[Records for the exercise Boundary: Start]
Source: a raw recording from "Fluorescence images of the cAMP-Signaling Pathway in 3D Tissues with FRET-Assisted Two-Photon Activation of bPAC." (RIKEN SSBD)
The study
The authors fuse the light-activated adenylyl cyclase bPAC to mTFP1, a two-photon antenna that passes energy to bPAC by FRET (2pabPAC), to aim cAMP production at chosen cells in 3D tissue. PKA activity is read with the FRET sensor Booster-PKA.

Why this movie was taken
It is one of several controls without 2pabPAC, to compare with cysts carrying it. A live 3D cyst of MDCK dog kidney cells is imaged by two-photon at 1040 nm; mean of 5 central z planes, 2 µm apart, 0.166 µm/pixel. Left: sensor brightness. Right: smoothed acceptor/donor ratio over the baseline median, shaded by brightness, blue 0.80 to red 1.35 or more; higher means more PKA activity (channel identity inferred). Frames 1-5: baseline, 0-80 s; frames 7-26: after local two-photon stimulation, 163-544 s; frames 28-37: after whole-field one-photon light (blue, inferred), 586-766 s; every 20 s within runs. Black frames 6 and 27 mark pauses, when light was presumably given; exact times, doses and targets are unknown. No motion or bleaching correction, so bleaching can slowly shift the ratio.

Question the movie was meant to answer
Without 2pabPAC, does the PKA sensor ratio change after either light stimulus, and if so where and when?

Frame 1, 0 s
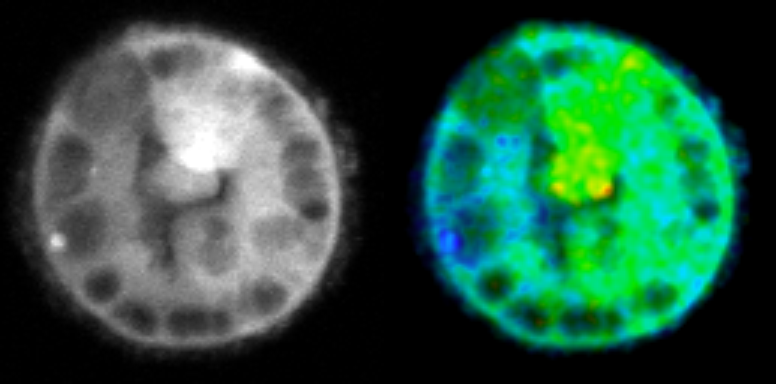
This cyst is a hollow ball of MDCK kidney epithelial cells, with basal surfaces facing outward and apical surfaces facing a narrow, branched central lumen, the dark cleft here. The sensor fills the cytoplasm and leaves dark ovals near the periphery, most likely nuclei, which fits the "NES" (nuclear export signal) in the file name. Cells differ in expression: one bright cell or small group bulges toward the lumen, next to a dim cell at the outer edge.

In these cells, receptors coupled to Gs normally activate adenylyl cyclase. The resulting cAMP frees PKA catalytic subunits, and phosphodiesterases and phosphatases reverse the signal. In MDCK cysts, cAMP is known to drive fluid secretion into the lumen. PKA phosphorylation folds Booster-PKA and raises its FRET ratio. Without 2pabPAC, neither light stimulus should make cAMP, so this cyst tests whether light alone alters PKA or the sensor.

The cyst is at rest, with most cytoplasm near the baseline median. The bright cells read higher, most strongly at their luminal end, and cells on the opposite flank read lower. This mosaic precedes any stimulus, so it may be real variation in basal PKA or an expression and background effect; one frame cannot tell. Later changes must be judged against each cell's own starting level.

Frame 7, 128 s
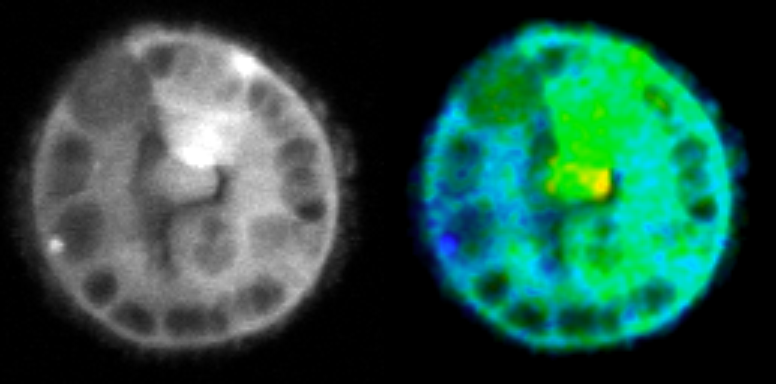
This cyst shows no PKA activation in its first image after the local two-photon stimulus (frame 7, about 163 s on the experiment's timeline). That is the expected result if these cells lack a light-driven cyclase, although a slower response is not yet excluded.

The Booster-PKA ratio has instead drifted down by about 2% of its starting value in the cytoplasm as a whole, while the sensor has dimmed by about 5%. Nearly all of the ratio fall came during the baseline, so the stimulus did not start it. It barely continued across the unimaged pause of about 80 s, as expected if each scan bleaches the sensor, with the acceptor probably losing more than the donor; a steady fall in basal PKA activity should have carried on through the pause. A small light effect cancelling the drift cannot be excluded. Nuclei beside the bright cells have also become clearer, so the cells have probably shifted slightly through the imaged planes.

The mosaic persists: the luminal end of the bright cells stays highest, its patches changing no more than between baseline frames, and the opposite flank stays low. These differences are therefore stable over minutes rather than brief PKA pulses, but their cause remains open.

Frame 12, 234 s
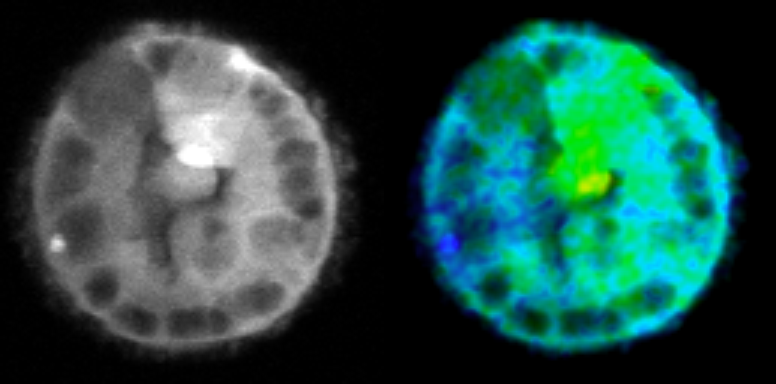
PKA stays unactivated in this cyst through about 100 s of imaging after the local two-photon stimulus (frame 12, roughly 263 s on the experiment's timeline). No cell or neighbouring group shows a sustained rise above its own starting level, and no rise spreads from any point. A response delayed by a minute or so, left open earlier, is now unlikely, as expected if these cells cannot make cAMP in response to light.

The Booster-PKA ratio instead keeps sliding, by about 2% in this interval, while the sensor dims by a further 5-6% across the whole cyst. High- and low-ratio cells fall together. Dimming everywhere alongside the ratio shows that fluorophores are being bleached, which explains the slide better than a local signalling event would, though a cyst-wide fall in basal PKA activity could still add to it.

The luminal end of the bright cells flickers between frames and ends slightly lower, but remains the highest region. Their brightest zone shrinks toward the lumen, as expected when the sensor bleaches below the display's upper limit, rather than from any redistribution of sensor. The lumen and cell layer otherwise look unchanged.

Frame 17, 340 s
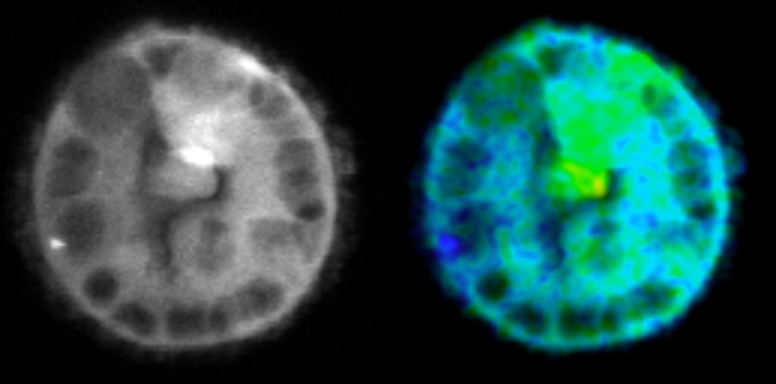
PKA still does not activate in this cyst about 200 s after the first image following local stimulation (frame 17, roughly 363 s on the experiment's timeline). No cell or neighbouring group shows a sustained rise, and nothing spreads between cells, so even a slow response to the two-photon light now looks unlikely.

The Booster-PKA ratio slips a little further in the bright cells, the flank beside them and the dim outer cell. It falls most in the bright cell bodies, by about 0.02-0.03, whereas the opposite flank fluctuates without a clear further fall. High-ratio cells are therefore sliding toward low-ratio ones, and the mosaic is slowly flattening. The sensor has now dimmed by about 15% since the start in bright and dim cells alike, so bleaching still probably explains much of the drift. Small focal shifts or unequal basal PKA activity could account for its unevenness.

The bright cells' luminal end keeps the highest ratio, its patches moving from frame to frame with little trend beyond the general slide. The lumen has not clearly widened, so there is no visible sign of cAMP-driven secretion.

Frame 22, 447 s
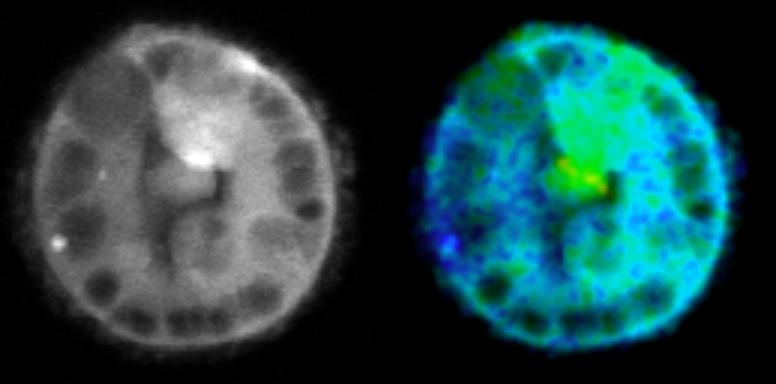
PKA remains unactivated in this cyst about 300 s after the first image following local stimulation (frame 22, roughly 463 s on the experiment's timeline). The luminal end of the bright cells shows small high-ratio patches in the last two frames, but it dipped just before, and the patches move along its edge beside the lumen. They do not spread into the cell body or neighbours, so they are more likely ratio noise or slight movement than PKA firing.

The Booster-PKA ratio falls again in the opposite flank, after fluctuating there earlier, and by a similar 0.01-0.02 in the bright cell bodies and the cytoplasm beside them. The slide is thus cyst-wide, and it is slower than at first although the sensor keeps dimming. Acceptor bleaching remains the likeliest cause, and the slowing would fit donor and acceptor now bleaching at more nearly equal rates. A modest fall in basal PKA that is levelling off cannot be excluded.

The lumen has not clearly expanded, so there is still no visible sign of cAMP-driven secretion.

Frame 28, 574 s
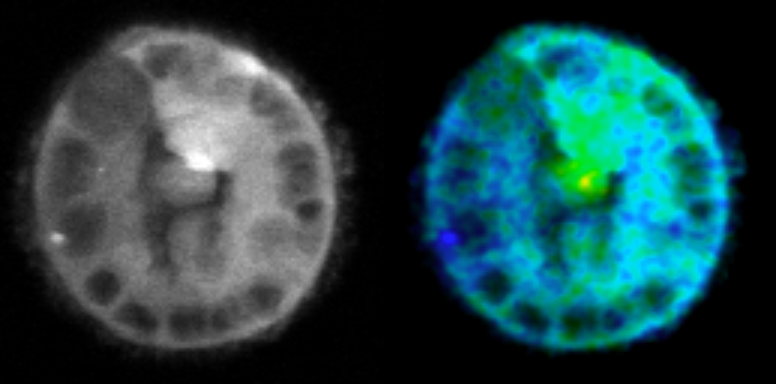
PKA does not visibly activate in this cyst in its first image after the whole-field light, inferred to be blue (frame 28, about 586 s on the experiment's timeline). The preceding local-stimulation run had also ended at about 544 s without a sustained, spreading rise. Across the whole-field light, the cytoplasm shows neither a cyst-wide Booster-PKA ratio step nor an abrupt loss of sensor brightness, so the light has caused no obvious immediate activation or sensor damage. Booster was built with red-shifted fluorophores that absorb little blue light, which fits. One image cannot exclude a slower response.

The compact high-ratio patch at the bright cells' luminal end sits where patches came and went before the light, so it is probably ratio noise or slight movement. The bright cell bodies read slightly lower and patchier, while the opposite flank stays low without a clear further fall. Bleaching and small focal shifts still explain this best. The lumen has not clearly widened.

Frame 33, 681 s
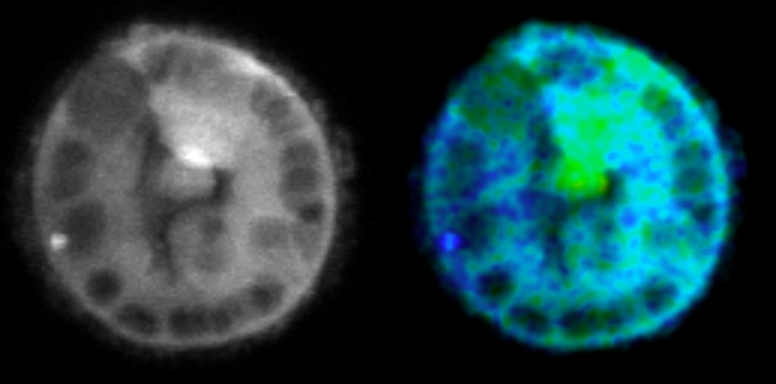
PKA stays unactivated in this cyst about 100 s after its first image following the whole-field light (frame 33, roughly 686 s on the experiment's timeline). Neither the cyst as a whole nor any single cell shows a sustained rise in the Booster-PKA ratio, so the slower response left open earlier is now unlikely. This is expected if the cells lack a light-driven cyclase. However, no cAMP-raising drug is given here, so the movie alone does not prove that the sensor could have responded.

The bright cells' luminal end repeatedly shows a small high-ratio patch beside the lumen, but the patch peaks and shrinks without spreading. It hugs an edge where sensor signal drops steeply, so slight movement or ratio noise explains it better than local PKA activity.

The downward drift has almost levelled off: the cyst as a whole loses only about 0.5% of its starting ratio in this interval, and single cells mostly fluctuate. The sensor nevertheless dims by a further 3%, so donor and acceptor are probably bleaching at nearly equal rates by now, or any fall in basal PKA has settled. The lumen has not clearly widened.

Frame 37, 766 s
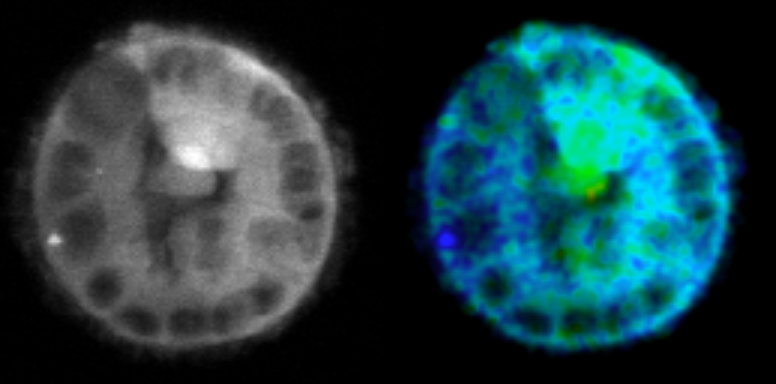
PKA remains unactivated in this cyst to the end of the recording, 180 s after the first image following the whole-field light. No cell shows a sustained rise in the Booster-PKA ratio, and nothing spreads between cells. The small patch at the bright cells' luminal end peaks, fades, then returns in the last frame as a tiny spot at the dim edge of the lumen. This repeats the earlier flicker, so ratio noise or slight movement remains likelier than local PKA firing.

The bright cell bodies and the dim outer cell end slightly lower and patchier. The sensor has lost nearly 30% of its starting brightness across the cyst, so bleaching accounts for the growing patchiness and probably for most of the drift, with small focal shifts adding to it. The lumen has not clearly widened.

In this cyst, then, neither light stimulus raises the ratio detectably. That supports attributing light-evoked rises in 2pabPAC cysts to the cyclase. This movie does not test whether its own sensor can respond, but in a 2pabPAC cyst of the same dataset the same reporter jumps by about 0.25 across all cells after whole-field light. Slow downward drift and a cell-to-cell mosaic that persists while flattening must be allowed for when comparing them.

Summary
In MDCK cells, adenylyl cyclase makes cAMP, which frees PKA's catalytic subunits. PKA phosphorylation then folds Booster-PKA and raises its FRET ratio, while phosphodiesterases and phosphatases reverse the signal. 2pabPAC would add a light-driven cyclase, but this cyst lacks it.

From 0 to 80 s the cyst rests with an uneven ratio: highest at the luminal end of a bright cell group, lowest in the opposite flank. After local two-photon stimulation (163-544 s), no cell activates PKA detectably. The ratio instead drifts down, continuing a decline begun during baseline and falling most in the high-ratio cells. After whole-field light (586-766 s), the ratio shows no clear step up and no slower sustained rise, and the drift nearly levels off. Over the whole recording the cytoplasmic ratio falls by about 8%. Small high-ratio patches flicker beside the lumen without spreading.

Bleaching probably explains most of the drift. The sensor dims by nearly 30%, and both changes slow or stop during the first pause, when the cyst is not scanned, rather than following elapsed time. Small focal shifts add to it, and a modest fall in basal PKA activity cannot be excluded. The lumen never clearly widens, so there is no visible sign of cAMP-driven secretion.

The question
No light-evoked rise in PKA activity is detectable in this cyst, anywhere or at any sampled time. Frames 7-26 show none after local stimulation, and frames 28-37 show none after whole-field light, compared with frames 1-5 and with the frames just before each light. The cyst-wide ratio changes by less than 0.01 across either pause. In a 2pabPAC cyst of the same dataset, three separate cells rise by about 0.2 after local stimulation and the whole cyst rises by about 0.25 after whole-field light, so responses of that size would have been plain here. Three other control cysts, like this one, only drift down.

The movie answers the question clearly for large or sustained rises. Downward drift could hide a small increase, and single-cell changes below about 0.07 are lost in noise. Responses during the unrecorded pauses that ended before imaging resumed would be missed. The local target is not marked, light delivery is inferred, and no cAMP-raising drug tests the sensor in this cyst.

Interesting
The cell-to-cell ratio mosaic persists but flattens, its spread falling by about a third, and it does not simply follow brightness: the dim outer cell starts near 1.04, above the brighter opposite flank at about 0.95. Cells may hold different basal PKA activity, though background could contribute and bleaching could compress the differences (moderate confidence in the pattern, low in its cause). A phosphorylation-dead sensor, PKA inhibition and forskolin would test this.

The highest ratio sits mainly in the dimmer luminal cap, just beyond the brightest cytoplasm. Apical PKA activity could be locally raised, but signal spilling from the bright neighbour or an edge effect is at least as likely (low confidence). An apical membrane marker, unaveraged planes and the dead sensor would help.

No spreading PKA wave appears. In confluent MDCK layers, a calcium transient in one cell can release prostaglandin E2 and activate PKA in about 100 neighbours for several minutes (PMC10945702). Neither light seems to trigger this here, which argues against a detectable wound-like side effect (moderate confidence). A calcium sensor would test it.

A bright spot near the basal edge of the low-ratio flank persists and reads at the bottom of the ratio scale. It may be a lysosome or sensor aggregate where the acceptor is damaged, or autofluorescence, rather than a low-PKA site (persistence fairly sure, identity speculative). Lysosome staining, spectral imaging and sensor-free cysts could distinguish these.
[Records for the exercise Boundary: End]
**What you should do:**
Your answer should be the lines above, word for word, from the line with "PKA stays unactivated in this cyst through" through the line with "The Booster-PKA ratio slips", minus the pictures.

**Written answer:**
PKA stays unactivated in this cyst through about 100 s of imaging after the local two-photon stimulus (frame 12, roughly 263 s on the experiment's timeline). No cell or neighbouring group shows a sustained rise above its own starting level, and no rise spreads from any point. A response delayed by a minute or so, left open earlier, is now unlikely, as expected if these cells cannot make cAMP in response to light.

The Booster-PKA ratio instead keeps sliding, by about 2% in this interval, while the sensor dims by a further 5-6% across the whole cyst. High- and low-ratio cells fall together. Dimming everywhere alongside the ratio shows that fluorophores are being bleached, which explains the slide better than a local signalling event would, though a cyst-wide fall in basal PKA activity could still add to it.

The luminal end of the bright cells flickers between frames and ends slightly lower, but remains the highest region. Their brightest zone shrinks toward the lumen, as expected when the sensor bleaches below the display's upper limit, rather than from any redistribution of sensor. The lumen and cell layer otherwise look unchanged.

Frame 17, 340 s
PKA still does not activate in this cyst about 200 s after the first image following local stimulation (frame 17, roughly 363 s on the experiment's timeline). No cell or neighbouring group shows a sustained rise, and nothing spreads between cells, so even a slow response to the two-photon light now looks unlikely.

The Booster-PKA ratio slips a little further in the bright cells, the flank beside them and the dim outer cell. It falls most in the bright cell bodies, by about 0.02-0.03, whereas the opposite flank fluctuates without a clear further fall. High-ratio cells are therefore sliding toward low-ratio ones, and the mosaic is slowly flattening. The sensor has now dimmed by about 15% since the start in bright and dim cells alike, so bleaching still probably explains much of the drift. Small focal shifts or unequal basal PKA activity could account for its unevenness.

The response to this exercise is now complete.